**WHAT THE TASK ASKS:**
Below are entries to examine: work out how many lines contain the word "Source", and give only that number.

**EXERCISE INPUTS:**

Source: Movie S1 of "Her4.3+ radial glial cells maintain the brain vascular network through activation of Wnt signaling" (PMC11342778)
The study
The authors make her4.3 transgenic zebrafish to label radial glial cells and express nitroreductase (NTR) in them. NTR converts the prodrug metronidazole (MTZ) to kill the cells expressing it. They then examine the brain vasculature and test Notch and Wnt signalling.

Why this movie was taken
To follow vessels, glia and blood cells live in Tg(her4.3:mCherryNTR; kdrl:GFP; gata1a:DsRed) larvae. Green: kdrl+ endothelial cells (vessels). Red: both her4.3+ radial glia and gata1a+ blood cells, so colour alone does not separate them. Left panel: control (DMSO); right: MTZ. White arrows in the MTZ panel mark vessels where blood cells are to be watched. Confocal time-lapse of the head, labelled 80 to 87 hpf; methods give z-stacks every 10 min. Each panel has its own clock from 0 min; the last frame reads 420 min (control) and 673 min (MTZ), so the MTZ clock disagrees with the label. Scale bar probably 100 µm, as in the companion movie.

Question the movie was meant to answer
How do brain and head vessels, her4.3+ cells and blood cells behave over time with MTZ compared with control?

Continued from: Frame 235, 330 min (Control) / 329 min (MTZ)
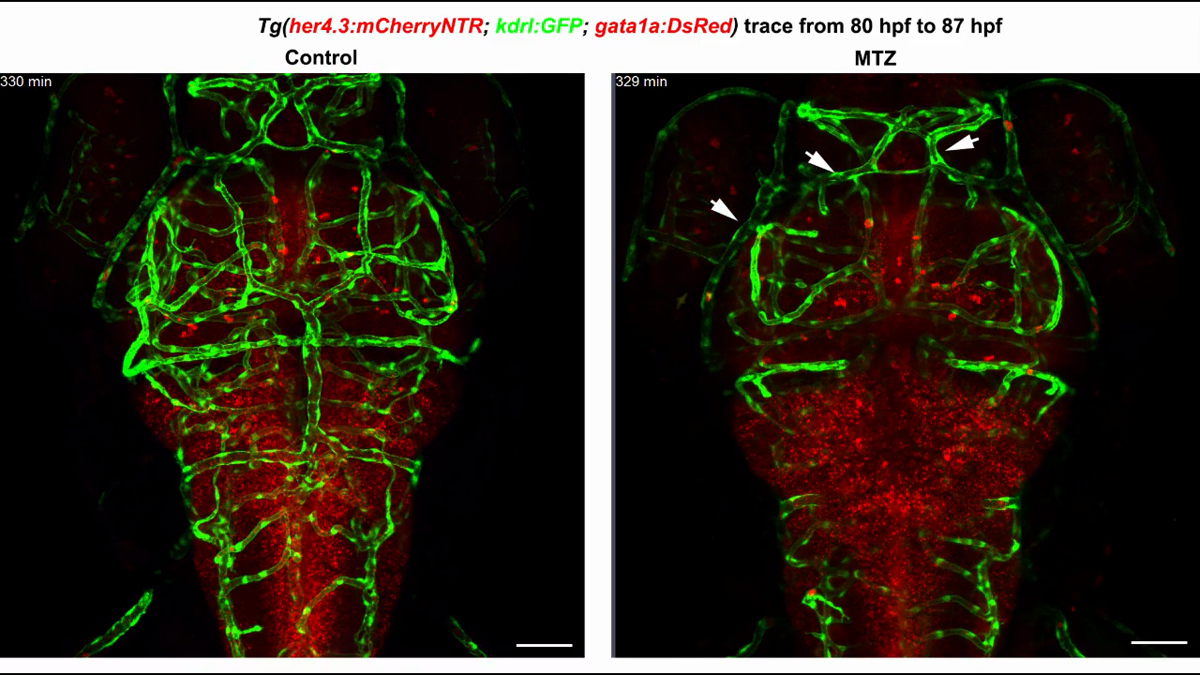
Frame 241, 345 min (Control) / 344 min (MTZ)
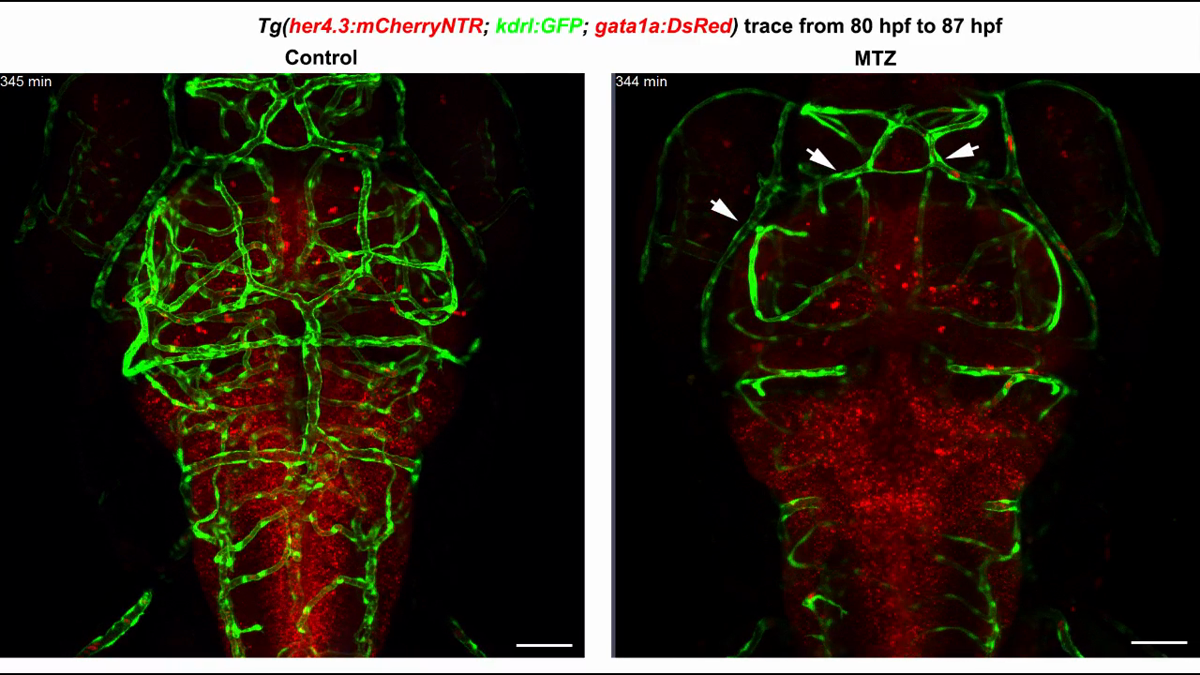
The MTZ larva loses about 40% of its remaining visible brain vessels within one interval, the sharpest drop so far, so the pause in my last note has ended. Rear hindbrain loops nearest the midline disappear or shorten, medial tectal vessels dim along their whole length, and vessel stretches around the eyes shorten too. The tectal midline glia also dim at once, by nearly a fifth. Such synchronous loss across separate territories and both labels, including vessels around the eyes, favours a change in imaged depth over endothelial regression. Yet no previously unseen deep vessel comes into view to take the place of those lost, which drift alone would lead one to expect. The transverse vessels keep their length and width, and I see no stepwise narrowing; the control network holds.

Blood cells still move: a body appears just behind one forward arrow, and the one beside the opposite eye shifts and lengthens, further weakening stalling there. The body in the medial tectal vessel is gone, but that vessel has faded too, so release cannot be separated from depth change. The rear hindbrain body remains fixed, so local adhesion or lodging is still possible.

The hindbrain glial signal stays coarsely speckled around a darker front midline, which does not fall further in this step. Injury remains plausible, but new fragmentation is not evident.

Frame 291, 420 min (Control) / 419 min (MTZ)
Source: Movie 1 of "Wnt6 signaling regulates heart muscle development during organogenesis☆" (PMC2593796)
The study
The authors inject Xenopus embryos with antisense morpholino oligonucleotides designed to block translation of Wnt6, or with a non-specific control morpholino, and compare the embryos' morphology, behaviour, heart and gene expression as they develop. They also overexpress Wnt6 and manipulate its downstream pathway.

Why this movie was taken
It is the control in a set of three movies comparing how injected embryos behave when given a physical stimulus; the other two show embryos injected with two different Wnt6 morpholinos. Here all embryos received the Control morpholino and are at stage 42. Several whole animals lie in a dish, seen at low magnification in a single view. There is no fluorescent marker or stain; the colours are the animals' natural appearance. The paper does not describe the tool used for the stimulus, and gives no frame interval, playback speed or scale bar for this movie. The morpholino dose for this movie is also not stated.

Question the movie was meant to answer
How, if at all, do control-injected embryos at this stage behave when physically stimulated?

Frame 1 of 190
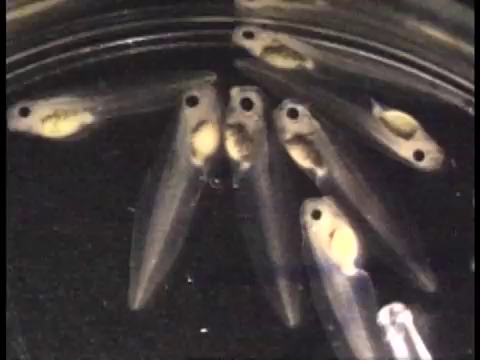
These are seven stage 42 Xenopus tadpoles, and the experiment asks whether their escape circuit works from skin to muscle. At this age, other work shows, touch on the body or tail excites sensory neurons with free endings in the skin, chiefly Rohon-Beard cells, while the trigeminal nerve serves the head. Hindbrain and spinal interneurons then drive motor neurons on one side and inhibit the other, so the segmented tail muscle bends the body and then alternates left and right to swim. A response therefore needs working skin endings, central circuits, neuromuscular synapses and muscle. Because the control morpholino should leave Wnt6 intact, these animals set the baseline and also test whether injection itself harms behaviour.

Anatomically, they look equipped to respond: each visible eye is darkly pigmented, the belly holds a pale, yolk-rich gut that still feeds the animal, and the long tail has a muscular axis between thin, transparent fins. I see no obvious swelling or bent axis, although heart function cannot be judged here. The tadpoles lie on their sides with straight tails, a posture consistent with rest between swimming bouts. A bright, blunt tip, presumably the stimulating tool, sits beside the tail of the nearest animal, but contact is not evident, and one frame cannot show whether anything is moving.

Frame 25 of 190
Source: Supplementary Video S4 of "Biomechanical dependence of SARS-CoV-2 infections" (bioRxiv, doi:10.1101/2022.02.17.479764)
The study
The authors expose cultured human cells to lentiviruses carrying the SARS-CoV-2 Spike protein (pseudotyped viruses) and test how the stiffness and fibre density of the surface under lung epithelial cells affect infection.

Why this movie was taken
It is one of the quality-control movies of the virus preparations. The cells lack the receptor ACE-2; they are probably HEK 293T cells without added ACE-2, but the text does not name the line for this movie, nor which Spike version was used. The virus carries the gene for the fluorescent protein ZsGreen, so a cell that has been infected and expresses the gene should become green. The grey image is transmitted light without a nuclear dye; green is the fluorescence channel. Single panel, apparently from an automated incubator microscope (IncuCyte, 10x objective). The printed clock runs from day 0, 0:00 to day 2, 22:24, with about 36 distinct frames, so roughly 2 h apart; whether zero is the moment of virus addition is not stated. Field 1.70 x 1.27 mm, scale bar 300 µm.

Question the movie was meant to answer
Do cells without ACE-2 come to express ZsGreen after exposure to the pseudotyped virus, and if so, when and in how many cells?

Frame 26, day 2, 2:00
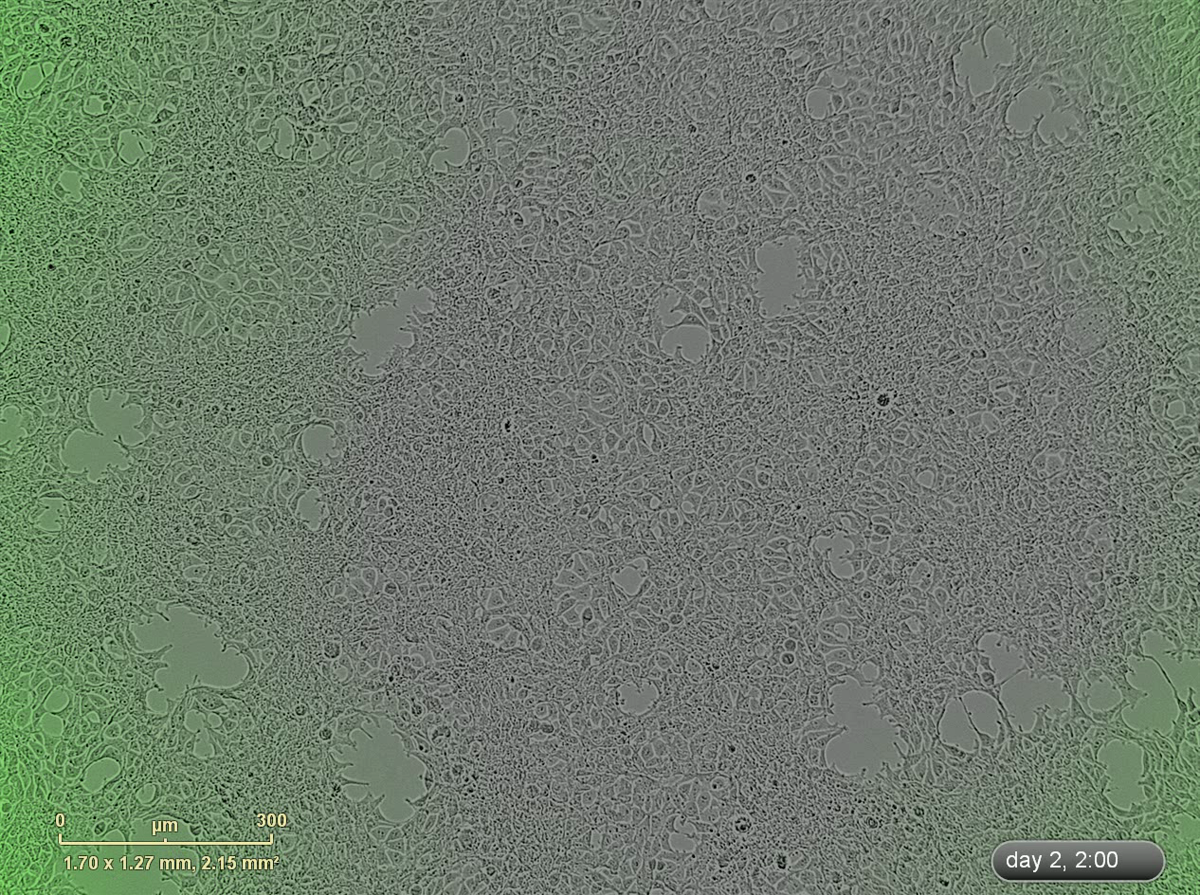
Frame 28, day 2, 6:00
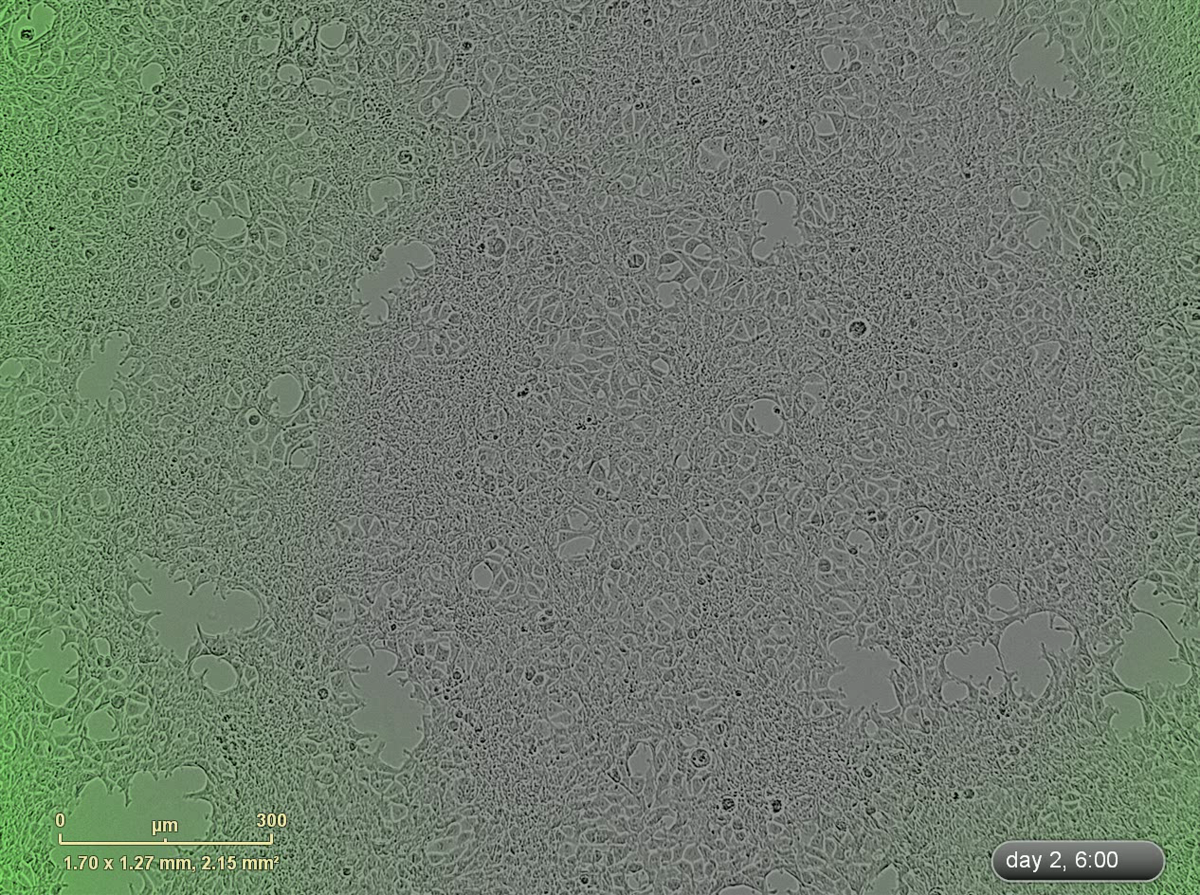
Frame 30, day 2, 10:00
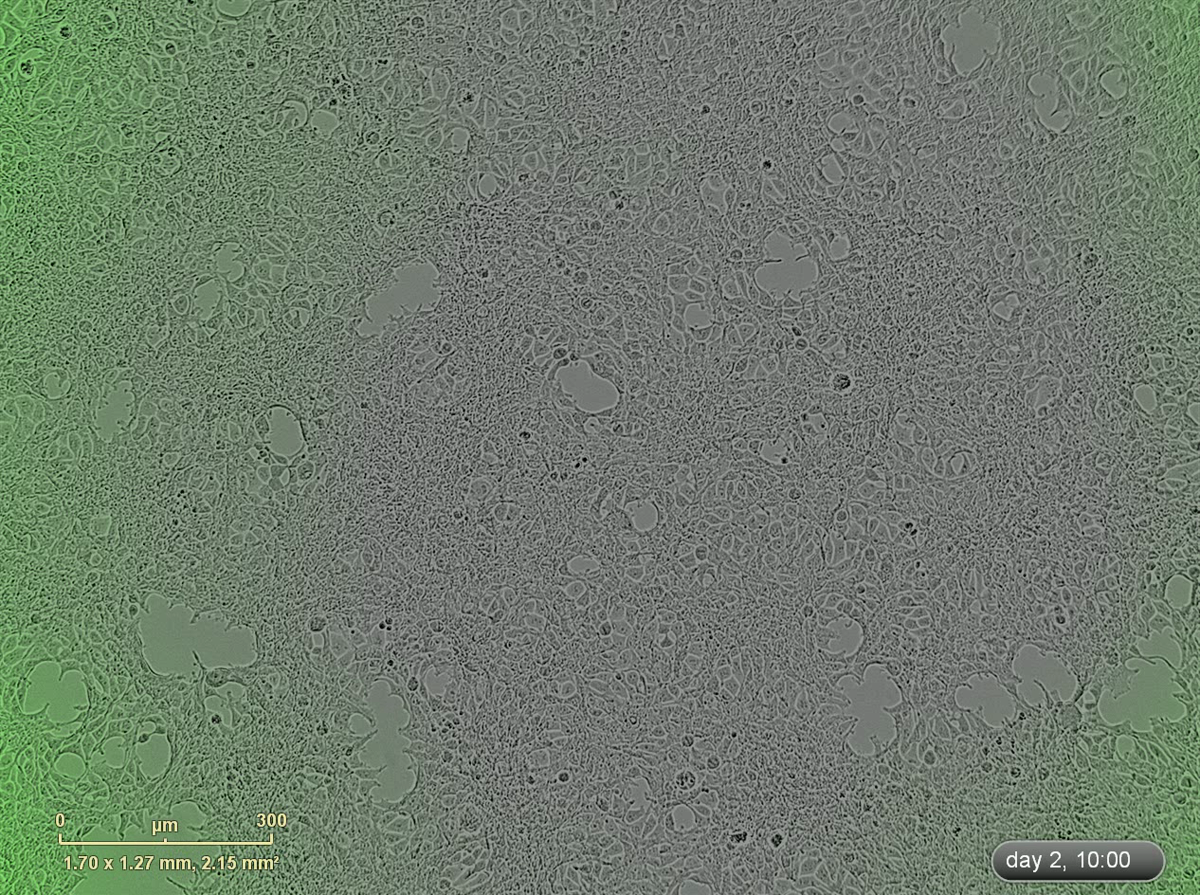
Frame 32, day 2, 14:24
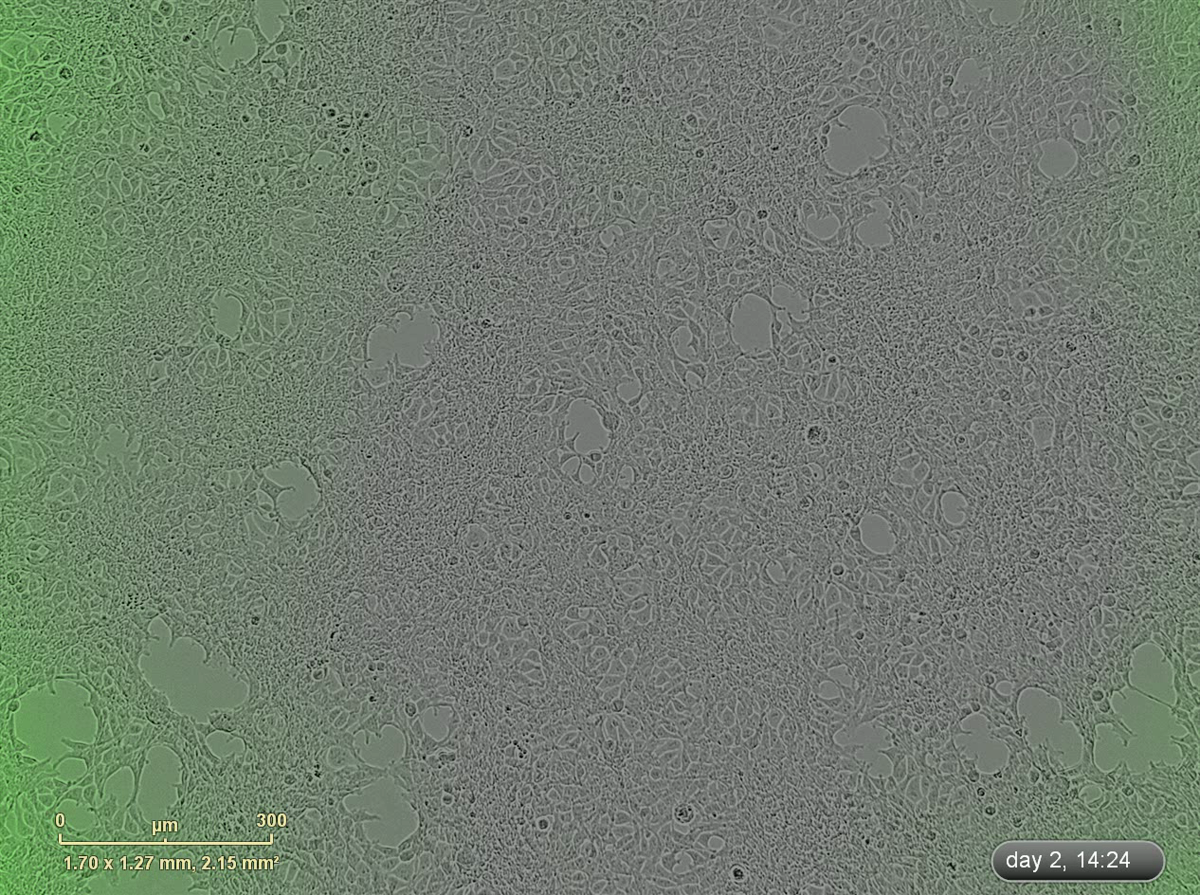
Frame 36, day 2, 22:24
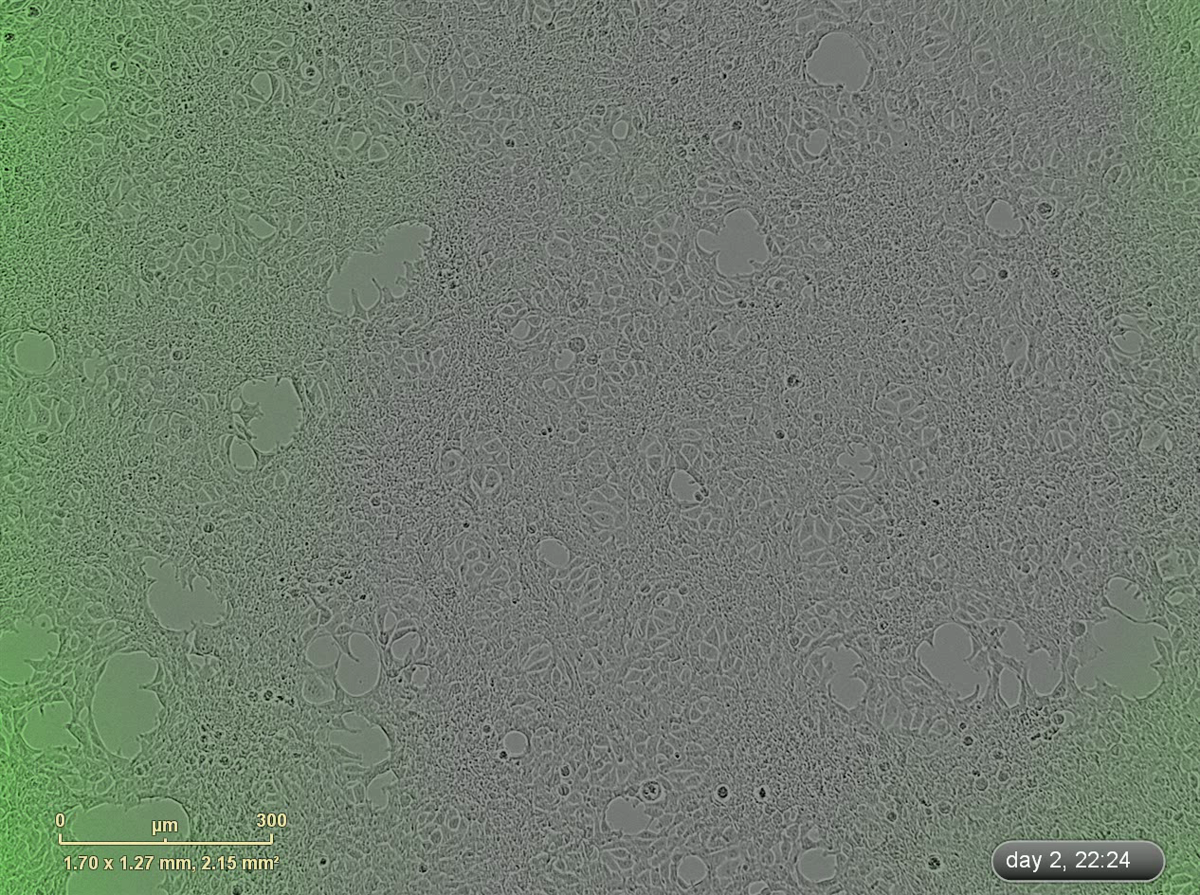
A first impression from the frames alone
Healed openings seem to reopen at the same place, as if the sheet keeps a weak spot. Seen: a pair of small openings lies here at 42 h, shrinks at 44-46 h and is sealed by 48 h. The site is then covered by unusually broad, pale cells at 50-52 h. From 54 h openings reappear there, and one or more remain at 58-68 h. Using the elongated gap as a landmark, the early and late openings sit at nearly the same offset, so the view shifts do not explain the match. Inference: closing by stretching a few cells, rather than by adding cells, leaves a thin, low-density scar that later fails under actomyosin tension. A local patch of poor substrate adhesion would look the same. The notes report sealing and later holes, but not that they share a site.

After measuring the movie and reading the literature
Holes reopen within loose patches of cells
In a nearly full dish of cultured cells, one patch of broad cells opened, closed and opened again, and across the dish 45 of 53 new holes appeared where cells were already unusually broad, whereas a special weakness left by healing could not be shown.

What could not be shown comes first. That healing leaves a weak spot is not supported: the excess of reopening at healed sites in this movie fades under modest changes of the analysis, and tension, adhesion, cell number and the plastic were not measured.

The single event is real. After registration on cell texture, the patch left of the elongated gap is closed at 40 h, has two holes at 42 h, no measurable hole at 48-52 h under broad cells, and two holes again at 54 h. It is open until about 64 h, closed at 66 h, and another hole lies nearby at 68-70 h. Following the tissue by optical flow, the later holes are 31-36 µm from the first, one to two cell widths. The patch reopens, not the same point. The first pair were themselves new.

**WRITTEN ANSWER:**
3